Another important potential biomedical application would be to examine heterogeneity in systemic diseases related to common alleles. The power for detecting statistically significant allele or haplotype frequency differences, which will often be small, also increases with sample size, as shown in table 2. Because human populations show so little overall genetic differentiation, large samples will be needed to perform such studies. For example, the e4 allele at the Apo-E locus on chromosome 19 has been shown to have a large and significant effect on the chance of death from coronary arterial disease, the largest cause of death in the developed countries (Stengard and others 1995). When published data on the frequency of the e4 allele in various countries were coupled with published incidences of death from coronary arterial disease in males by country, the regression

of death rate on allele frequency was positive and highly significant, explaining some 57% of the variance (Stengard and others 1997). That suggests that this allele increases the rate of death from coronary arterial disease in all populations, a potentially important biomedical conclusion. However, the total range of e4 allele frequencies is narrow, 0.1-0.2 in most populations (Gerdes and others 1992). To detect significant population differentiation and clinical effects over such a small frequency range requires large samples in each population. Given the overall genetic similarity of most human populations, the situation at the Apo-E locus is not likely to be exceptional.

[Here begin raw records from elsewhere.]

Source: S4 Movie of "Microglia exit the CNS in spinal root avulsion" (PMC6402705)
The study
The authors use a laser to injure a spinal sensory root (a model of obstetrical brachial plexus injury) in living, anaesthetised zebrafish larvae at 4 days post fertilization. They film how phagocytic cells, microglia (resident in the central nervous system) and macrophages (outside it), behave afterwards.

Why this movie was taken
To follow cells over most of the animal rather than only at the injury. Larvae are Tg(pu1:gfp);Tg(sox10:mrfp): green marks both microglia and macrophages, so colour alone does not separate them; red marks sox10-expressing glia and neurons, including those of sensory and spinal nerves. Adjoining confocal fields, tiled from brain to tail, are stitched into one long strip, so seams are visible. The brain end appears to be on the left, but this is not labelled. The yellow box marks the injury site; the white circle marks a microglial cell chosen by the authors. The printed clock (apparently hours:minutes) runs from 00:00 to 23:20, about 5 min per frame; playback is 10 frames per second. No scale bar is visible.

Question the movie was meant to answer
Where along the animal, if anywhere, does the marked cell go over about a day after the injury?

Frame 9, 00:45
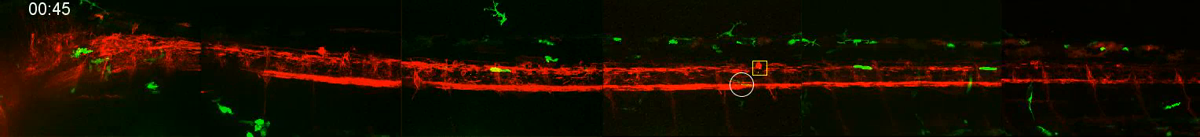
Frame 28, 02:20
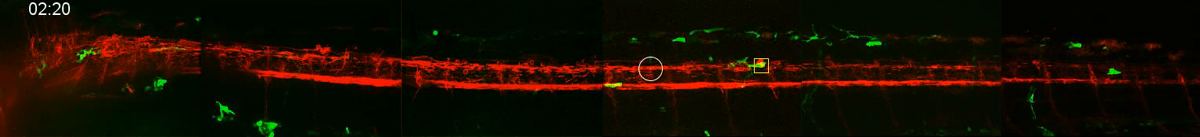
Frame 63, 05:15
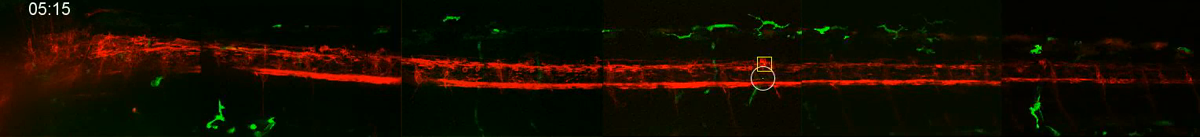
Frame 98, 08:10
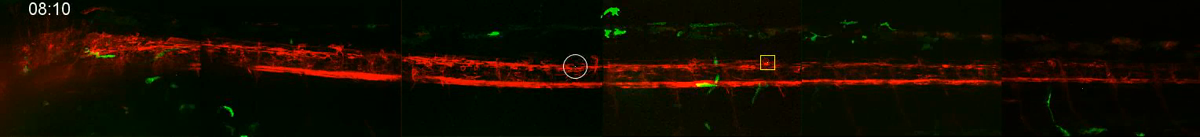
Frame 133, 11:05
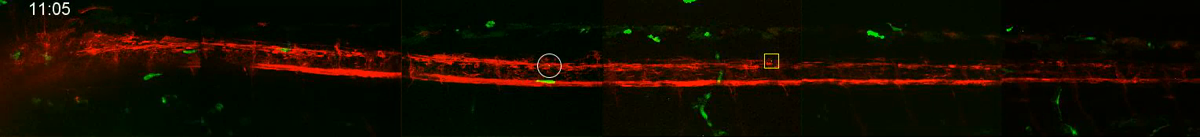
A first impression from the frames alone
The marked cell's excursions widen and straddle the injured root instead of drifting one way. Seen, relying on the authors' circle: the first excursion turns about two segments headward, and the next brings the cell back only to the root. Later turning points lie about six segments headward, about five tailward and about five and a half headward. Long runs have similar speed both ways, very roughly three to four segments per hour, and most slow before a stall or reversal. Inference: this could be an expanding search around the wound, or a persistent cell confined to a stretch of cord whose centre happens to be near the root. Cells leaving a wound need not pass it six times, so the symmetry deserves a test. One cell gives no statistics.

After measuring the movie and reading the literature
Marked microglia's widening swings look like ordinary patrolling
The circle on one immune cell does swing back and forth past the injured nerve root, but the widening is no more than chance ordering gives, half of the traceable runs of other cells in the same fish also pass the root, and no uninjured whole-cord movie was available to test whether the wound matters.

Does a microglial cell that has visited an injured sensory root search outward from it in ever wider sweeps? The test that would decide this, whole-cord movies without injury or with the injury moved, is not among the available movies. The tests I could run do not support it.

The circle's path is real as drawn: I followed it in all 281 frames. It turns at about two segments headward, at the root, six and a half headward, five and a half tailward and six headward, crossing the root six times. But it is one path with nine turns. Shuffling the order of its runs reproduces the widening 17% of the time. It spends 69% of the day headward, and just one turn is far tailward.

Other cells are the useful comparison. A position-time picture of the cord shows many green streaks running both ways. I traced ten and cut them wherever two traced cells meet, because a pass and a rebound look alike there. Of 28 clean runs, 14 pass the root, and runs do not lengthen over the day. One streak that meets no traced cell crosses the root four times. Against my reading, the circle's two longest runs (629 and 594 px) exceed any clean run of another cell (421 px); longer unmarked trips exist only through meetings, as do the circle's own.

In S6 Movie one microglia shuttles for 18 hours. It turns first near the wound, and its three later wound-side turns all stop well short. Its distance does not grow significantly, although the field cuts off its far turns. In uninjured larvae about 30% of cord microglia already patrol up and down (PMC4553390).

The marked identity needs caution. A dim cell is demonstrable under the circle on several long runs but not in frames 19-47, 75-92, 108-134 or 177-198. Around frames 93-98 the visible streak continues tailward while the circle turns back. The authors may have followed a dimmer cell in the stacks. Turns at frames 62 and 92 coincide with an arriving cell, and the paper reports turning after contact (Fig 4C; S16), but my neighbour test showed no clear enrichment.

The paper states headward then tailward travel and, by legend, plots it from the injury (S11C; image unavailable). I found no claim of widening.

Seen: the circle's path, clean two-way runs in unmarked streaks of one larva, one off-centre shuttler in S6. Inferred: that patrolling explains the marked path, about 70% likely. What makes a cell turn is untested. A wound-centred expanding search is about 5% likely.

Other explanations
1. Tracking error or identity swap behind at least one of the 9 turns (about 40%, compatible with the main explanation). For: weak signal in long stretches; the circle leaves a visible streak at 93-98; bright-in, dim-out at frame 62 allows a swap. Against: the authors had 3D stacks; signal does support several long legs.
2. Turns set by meetings with other cells (about 30% as contributor). For: at 2 of 9 turns (frames 62, 92) another cell is seen arriving; the paper reports direction change in 83-89% of microglial contacts (Fig 4C) and S7 shows one. Against: a neighbour test finds 5 of 9 turns with a bright neighbour against 42% of all frames, no clear enrichment, though it misses dim cells.
3. Fixed home range whose centre happens to lie near the root (about 15%). One path cannot separate it from patrolling.
4. Expanding search centred on the wound (about 5%). For: raw order of the extremes; the two longest legs come late and exceed crossing-free legs of other cells. Against: shuffle p=0.17, headward bias, no lengthening in 28 unmarked legs, S6.

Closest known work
PMC4553390 (Morsch 2015; opened, passages read) is nearest. Same: zebrafish spinal microglia patrol up and down the cord, without a trigger. Differs: 3 dpf, mpeg1 label, average 1.5 um/min, maximum 241 um in under 2 h, no day-long whole-cord track.
PMC6402705 (source; opened in passages): headward then tailward travel measured from the injury.
PMC10562931 and PMC4073275 seen only as search results, not opened.
What is left as new: only a descriptive day-long set of traces in one injured larva, with no clear new biology.

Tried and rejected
Corrected from my first draft: 'equally long trips from the first hour' and 'eleven segments in three hours' rested on streak B, which meets streak D at frames 24-25 and may be two cells; replaced by crossing-free legs. Also corrected: the S6 marker comes near the box but is never inside it in the smoothed track (0 frames). Two early circle-content tests were contaminated by the drawn ring; replaced by a check. Bright-neighbour enrichment at turns: not convincing. Brightness as an identity tag: rejected, it changes across tile seams. Micrometre conversion: not used, no scale bar in the movie. Searches in checks listed no report of a widening wound-centred microglial search.

Both rare and common alleles that predispose to systemic disease illustrate that the larger the within-population sample, the more useful the sample collection will be and the broader the variety of researchers to whom it will be useful. Much of the expense of obtaining samples is related to the logistics of going to where a population lives, so doubling sample size from 250 to 500, or even more, would often involve only a modest increase in sampling expense and effort.

Recommendation 3.2: For any given population, samples of a few hundred to several hundred persons, or even more, should be obtained whenever possible. In larger populations when the investigator deems stratified sampling to be necessary, larger overall samples would be desirable.

Of the various sampling strategies discussed and summarized in table 1, population-based sampling strategy III, in which only basic group-identification data are gathered, is preferred over the other strategies since neither the data nor the specimens can be linked to specific individuals‥ Strategy I does not provide a rationale for global sampling, and strategy II has many of the same ethical complications as strategy III but with a substantial restriction in breadth of testable hypotheses. Strategies IV and V could greatly increase the cost, complicate sampling logistics, raise serious ethical and security concerns, and benefit only a few investigators (although the investigations that would be so benefited have the most-direct biomedical relevance). Strategy III offers the best balance of breadth of testable hypotheses, expense, and ethical complications.